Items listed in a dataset
BEGIN

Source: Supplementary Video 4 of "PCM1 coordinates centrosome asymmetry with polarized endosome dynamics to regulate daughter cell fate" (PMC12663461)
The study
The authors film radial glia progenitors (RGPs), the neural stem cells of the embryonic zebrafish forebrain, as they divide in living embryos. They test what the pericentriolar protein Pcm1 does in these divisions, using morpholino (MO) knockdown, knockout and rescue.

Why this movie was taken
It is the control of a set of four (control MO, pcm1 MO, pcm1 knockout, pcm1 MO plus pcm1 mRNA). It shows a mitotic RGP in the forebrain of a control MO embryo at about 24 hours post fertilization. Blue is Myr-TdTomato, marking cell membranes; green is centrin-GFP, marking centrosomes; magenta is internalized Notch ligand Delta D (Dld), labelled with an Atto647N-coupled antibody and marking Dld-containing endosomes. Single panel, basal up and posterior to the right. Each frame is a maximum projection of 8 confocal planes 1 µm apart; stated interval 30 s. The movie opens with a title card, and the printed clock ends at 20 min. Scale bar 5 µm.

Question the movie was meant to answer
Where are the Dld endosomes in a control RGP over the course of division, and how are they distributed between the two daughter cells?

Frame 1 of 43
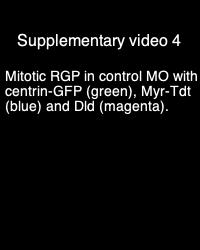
Radial glia progenitors are the neural stem cells of the embryonic forebrain, elongated epithelial cells that span from the ventricle to the basal surface. They typically round up to divide at the ventricular (apical) side. Two centrosomes, marked here by centrin-GFP, organize the spindle poles, and Myr-TdTomato outlines the membrane that will furrow between the daughters.

The cell also carries signaling cargo. The Notch ligand Delta D reaches the surface, is endocytosed, and takes its bound antibody into endosomes, so the Dld signal reports internalized ligand rather than all Delta D. In other work on zebrafish progenitors, these endosomes move along microtubules by dynein and other motors and can go unequally to the two daughters, biasing one toward Notch-high self-renewal and the other toward differentiation. Pcm1 scaffolds the satellites around centrosomes, so it could plausibly link endosome traffic to the spindle poles. This control cell, with Pcm1 intact, sets the baseline: do Dld endosomes gather near one centrosome, both, or the midzone, and which daughter receives them?

The opening frame is only a title card identifying a mitotic control cell, so no cell is visible yet, and its mitotic stage, spindle orientation and endosome positions remain unknown.

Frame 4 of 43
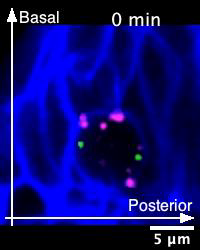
The progenitor is already in mitosis. It has rounded up near the apical side, among neighbours that stay elongated, and its two centrosomes sit at opposite anterior and posterior sides, roughly 6 to 7 µm apart. This places the spindle axis nearly parallel to the ventricular surface, with the posterior pole slightly more apical. Myr-TdTomato shows no furrow, so the cell is probably in prometaphase or metaphase, though without a DNA marker the exact stage is uncertain.

Dld endosomes have not gathered at either pole. Most of the bright ones lie along the basal periphery, some toward the anterior, and another sits on the apical-posterior side; only faint puncta lie near the posterior centrosome. The chromosomes and spindle probably crowd larger endosomes out of the cell centre, or the endosomes may not yet be engaged by minus-end-directed transport. With signal on both sides of the future division plane, no daughter is yet favoured.

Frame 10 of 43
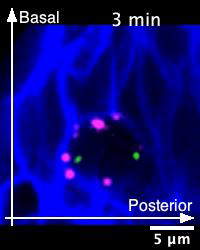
The progenitor is holding its spindle at a fixed length while turning it, as expected of metaphase. The centrosomes stay about 6.6 µm apart, but the anterior one shifts apically, so the axis tilts by roughly 15° and now lies almost parallel to the ventricular surface. Cortical dynein pulling on astral microtubules probably drives this rocking. Myr-TdTomato still shows no furrow.

The Dld endosomes remain mobile and mostly peripheral, although a faint punctum flickers between the poles from about 1 min, so the spindle region is not closed to small endosomes. The distribution has begun to lean anteriorly. The large basal and apical endosomes now sit slightly anterior to the spindle midpoint, and a bright endosome turns up beside the anterior centrosome at about 2 min, soon joined by a second; the posterior pole has only faint puncta. Minus-end-directed transport along astral microtubules could bring that pair there. However, they lie on the Myr-TdTomato border, 1.4 to 2 µm outside the centrosome, so a neighbour may own them, and they make up about half of the visible Dld signal. Positions change too much over 30 s to trace every endosome's origin.

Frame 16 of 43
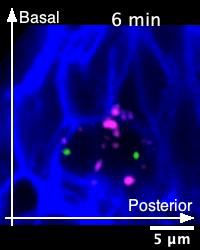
The progenitor is probably entering anaphase. From about 4 min its centrosomes move apart, from roughly 6.6 to 7.9 µm by 6 min, mainly because the anterior pole moves outward as the cell body lengthens with it. Astral pulling on the poles and sliding of antiparallel microtubules between them could both drive this, though no DNA marker confirms chromosome separation. Myr-TdTomato shows no clear furrow yet.

The anterior lean gives way to a posterior one as the spindle starts to lengthen. The two endosomes beside the anterior pole are gone by about 5 min, another touches that centrosome only briefly, and the large basal endosome now lies posterior to the spindle midpoint. The interpolar space fills further: where single faint Dld puncta flickered in metaphase, two or more persist from about 5 min. By 6 min a chain of endosomes reaches inward from the basal cortex near the equator, while another moves inward from the apical side. Probably the forming central spindle offers tracks through space the chromosomes are vacating. Most bright signal now lies at or slightly posterior to the spindle midpoint, with a large endosome on the apical-posterior side, but no daughter has yet inherited it. Some of the most basal puncta may belong to neighbours.

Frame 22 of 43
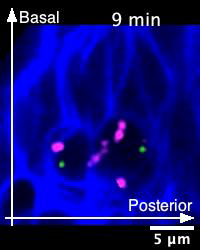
The progenitor is completing anaphase and dividing. Its centrosomes separate further, from about 7.9 to 9.3 µm, while the anterior pole drops apically and tilts the axis by about 13°. Myr-TdTomato shows the equator still about 4.7 µm wide just before 7 min, then pinching from the basal and apical sides to about 2 µm by 7.5 min and closing into a partition by 8.5 to 9 min. Actomyosin has probably constricted the equator over roughly two minutes. The partition lies slightly nearer the anterior pole. Abscission can't be judged here.

The furrow closes on a Dld distribution that already leans posterior, so the posterior daughter is ahead. The basal cluster moves inward and settles on its side, which makes it likely that much of this signal belonged to the dividing cell. The endosome that came in from the apical side sits at the furrow's apical tip until about 7.5 min, then lies just posterior to the partition. By 9 min it forms the partition end of a fainter chain that reaches toward the basal cluster, probably along central-spindle microtubules. The large apical endosome also lies on the posterior side, at the membrane.

Bright endosomes gather beside the anterior centrosome from about 7 min, but by 9 min the remaining one sits about 2 µm basal to it. They lie in the membrane-rich border, so a neighbour may own them. Counting them, the posterior half holds about 60% of the signal; without them, about 80% or more.

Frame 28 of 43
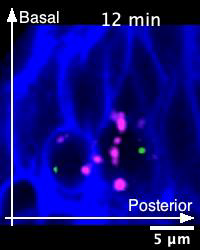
The two daughters are now separating as distinct cells, and the posterior one keeps most of the internalized Delta D. Myr-TdTomato outlines a rounded anterior daughter with a border against its larger-looking sister that keeps brightening to 12 min, while the centrosomes drift only slightly farther apart, to about 10 µm.

The Dld chain seen at 9 min splits. Its posterior part draws back and compacts into a column in the posterior daughter, still about 3 µm from the centrosome; the re-forming nucleus may hold it on the division-plane side. The end nearest the partition becomes a bright endosome that lies just posterior to it at 10 min, overlaps it about 30 s later, and sits nearly 1 µm beyond it at the anterior daughter's inner edge by 11 to 12 min, with another on the border at 12 min. Late passage through a still-open bridge could explain this, but projection can't exclude overlap or a midbody-associated endosome.

The bright anterior endosome is reduced to small puncta by about 9.5 min, flares once at 10 min, and one punctum touches that centrosome only briefly. Endosomes within the two outlines stay roughly three-quarters or more on the posterior side, so the bias holds rather than grows, and it looks incomplete.

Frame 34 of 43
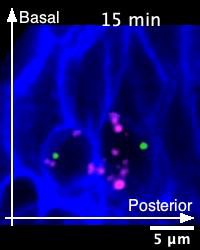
Both daughters have stopped separating and are probably settling into early interphase, with most internalized Delta D still in the posterior one. The centrosomes stay about 10 µm apart. The anterior one climbs basally by roughly 1.5 µm, perhaps as microtubules reorganize around the new nucleus, while that daughter stays round.

In the posterior daughter, the compact column loosens: its middle puncta dim and spread, leaving a basal cluster and the large apical endosome, which barely moves. The Dld signal still lies on the division-plane side, away from the centrosome, so pericentrosomal capture doesn't explain its retention here. A further group appears at the posterior-apical edge around 14 min and is gone by the end, so it may be a neighbour's.

The anterior daughter's share remains small and unsettled. Endosomes brighten beside its centrosome at 13 min, then dwindle to faint puncta, one of which overlaps it briefly just before 15 min. The inner-edge endosome stays about 1 µm on the anterior side of the partition until 14 min, then lies back in the membrane-rich border beside its partner by 15 min. This weakens the case for transfer and leaves the ownership of both uncertain.

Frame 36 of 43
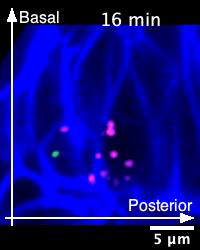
Both daughters are probably still in early interphase, and the posterior one still holds most of the visible internalized Delta D, so the unequal inheritance set at cytokinesis persists about 7 min after the furrow closed. Its basal endosomes stay on the division-plane side and a mid-cell endosome barely moves, which argues against wholesale recruitment toward the centrosome.

In the anterior daughter, a small endosome meets the centrosome just before 16 min, as in the earlier brief contacts, perhaps at the end of a short dynein-driven run. It is not visible there 30 s later, but the imaged tissue has shifted by then, so how long the contact lasted can't be judged.

The posterior centrosome and the large apical endosome then vanish together in one 30 s step, while Myr-TdTomato outlines change across neighbouring cells and the anterior daughter suddenly looks narrower. Tissue movement out of the imaged planes explains this better than centrosome loss, ligand degradation or cell reshaping, so the posterior share is probably now underestimated. Endosomes remain at the border between the daughters, their ownership unresolved.

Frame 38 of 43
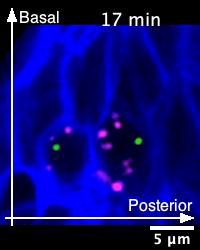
Both daughters are probably still in early interphase, and the posterior one still holds most of the internalized Delta D. Its centrosome and the large apical endosome reappear together by the next time point, near 17 min, as the anterior daughter regains its rounded outline. This supports a brief tissue shift out of the imaged planes rather than real loss. The posterior centrosome returns about 1.4 µm from where it was last seen, more basal, and the centrosomes are now about 9.4 µm apart, so either it moved or the cell came back slightly tilted.

In the posterior daughter, the basal cluster separates into several puncta, and the endosomes lie around a dark interior that is probably occupied by the new nucleus. They stay mainly on the division-plane and apical sides, none within about 2.5 µm of the centrosome. A mid-cell punctum now sits on the posterior side of the partition, but the shift leaves it unclear whether it is the earlier border one; an elongated apical one still overlaps the border.

The anterior daughter shows about three smaller puncta along its edge. One lies roughly 1 µm from its centrosome, then dims, so stable capture remains unsupported. Its share looks small but not zero, though neighbours could own edge puncta.

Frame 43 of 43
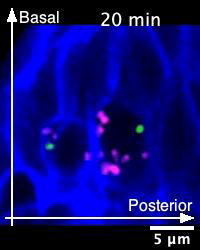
The daughters end the recording with the unequal inheritance intact: about 11 min after the partition formed, the posterior one holds most of the internalized Delta D, in its largest and brightest endosomes.

In that daughter, Dld endosomes line the partition side by 18 min, then gather into a basal and an apical cluster, while smaller puncta form a transient row across the apical cytoplasm. The nucleus probably confines them to a thin cytoplasmic rim, where they may move on microtubules. None ends within about 3 µm of the centrosome, so its larger share isn't pericentrosomal. A bright endosome at the posterior-apical edge is gone by 19 min and may be a neighbour's.

In the anterior daughter, two small puncta come within 1.3 to 1.8 µm of the centrosome, consistent with dynein transport but not capture. Another appears at its inner edge at 19 min; transfer or a focal shift could explain it.

This one control division shows biased, incomplete segregation; daughter fate and Pcm1's role require the other movies.

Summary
A dividing radial glia progenitor shares internalized Delta D between its daughters along with its spindle poles and cytoplasm. From 0 to 4 min it held a spindle of about 6.6 µm nearly parallel to the ventricular surface, probably in metaphase, with Dld endosomes mostly at the periphery and only faint puncta between the poles. A lean toward the anterior pole at 2 to 4 min, about half of it from endosomes on the cell border, had gone by about 5 min. From 4 to 9 min the centrosomes separated to about 9.3 µm, as expected in anaphase. The large basal endosome crossed to the posterior half, and brighter endosomes moved in between the poles, probably along central-spindle microtubules. Myr-TdTomato showed the furrow pinching in from 7 min and closing by 8.5 to 9 min, leaving most endosomes in the posterior daughter. Through 20 min that daughter kept the larger share, mainly on its division-plane, basal and apical sides, probably around a re-formed nucleus. The anterior daughter held a few smaller puncta, some briefly near its centrosome. A tissue shift near 16 min hid part of the posterior cell temporarily.

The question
Partly answered. In this control cell, Dld endosomes start mostly at the periphery (frames 4 and 10), move into the interpolar region in anaphase (about frames 13 to 22), and go mostly to the posterior daughter, where they remain (frames 28, 36 and 43). Within the two outlines, roughly 70 to 90% of the visible signal is on the posterior side from the time the partition forms. The direction of the bias is clear; its exact size is not. Endosomes at the shared border and anterior edge could belong to either daughter or to neighbours, because each frame projects 8 planes spaced 1 µm apart. Stable pericentrosomal gathering is not evident: contacts at the anterior centrosome are brief, and the posterior endosomes stay away from theirs. One cell cannot show how typical this is, which fate follows, or what Pcm1 does.

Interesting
1. The posterior bias appears as the spindle starts to lengthen, about two minutes before the furrow pinches in, so the furrow divides a distribution that is already unequal. In zebrafish spinal cord precursors, an asymmetric central spindle and the kinesin KIF16Ba bias Notch-carrying Sara endosomes [PMC11006876]; something similar may act here. Moderate confidence in the timing, since the large basal endosome lies near the spindle midpoint and small moves change its side. Test with mosaic membrane labelling, faster volumetric tracking, and acute perturbation of central-spindle microtubules or motors.

2. The daughter with more Dld keeps it away from its centrosome, while the other shows small puncta near its own. Retention may therefore differ from centrosome-directed transport, perhaps through nuclear exclusion or different endosome types. Moderate confidence in the positions, low in the cause. Test with nuclear, microtubule and Rab markers, and dynein inhibition after furrowing.

3. One bright endosome stays near the division plane: at the furrow tip at 7 min, just posterior to the partition at 10 min, about 1 µm on its anterior side from 11 to 14 min, and back on it by 15 to 16 min. A late-deciding endosome at the bridge could change the final shares. Low confidence, because tracking at 30 s steps in projection can link different endosomes. Test with a midbody marker and three-dimensional tracking through abscission.

END

- [What to produce]: Every line that contains "remains" should be copied out of the data.

- [Solution below]:
The anterior daughter's share remains small and unsettled. Endosomes brighten beside its centrosome at 13 min, then dwindle to faint puncta, one of which overlaps it briefly just before 15 min. The inner-edge endosome stays about 1 µm on the anterior side of the partition until 14 min, then lies back in the membrane-rich border beside its partner by 15 min. This weakens the case for transfer and leaves the ownership of both uncertain.
The anterior daughter shows about three smaller puncta along its edge. One lies roughly 1 µm from its centrosome, then dims, so stable capture remains unsupported. Its share looks small but not zero, though neighbours could own edge puncta.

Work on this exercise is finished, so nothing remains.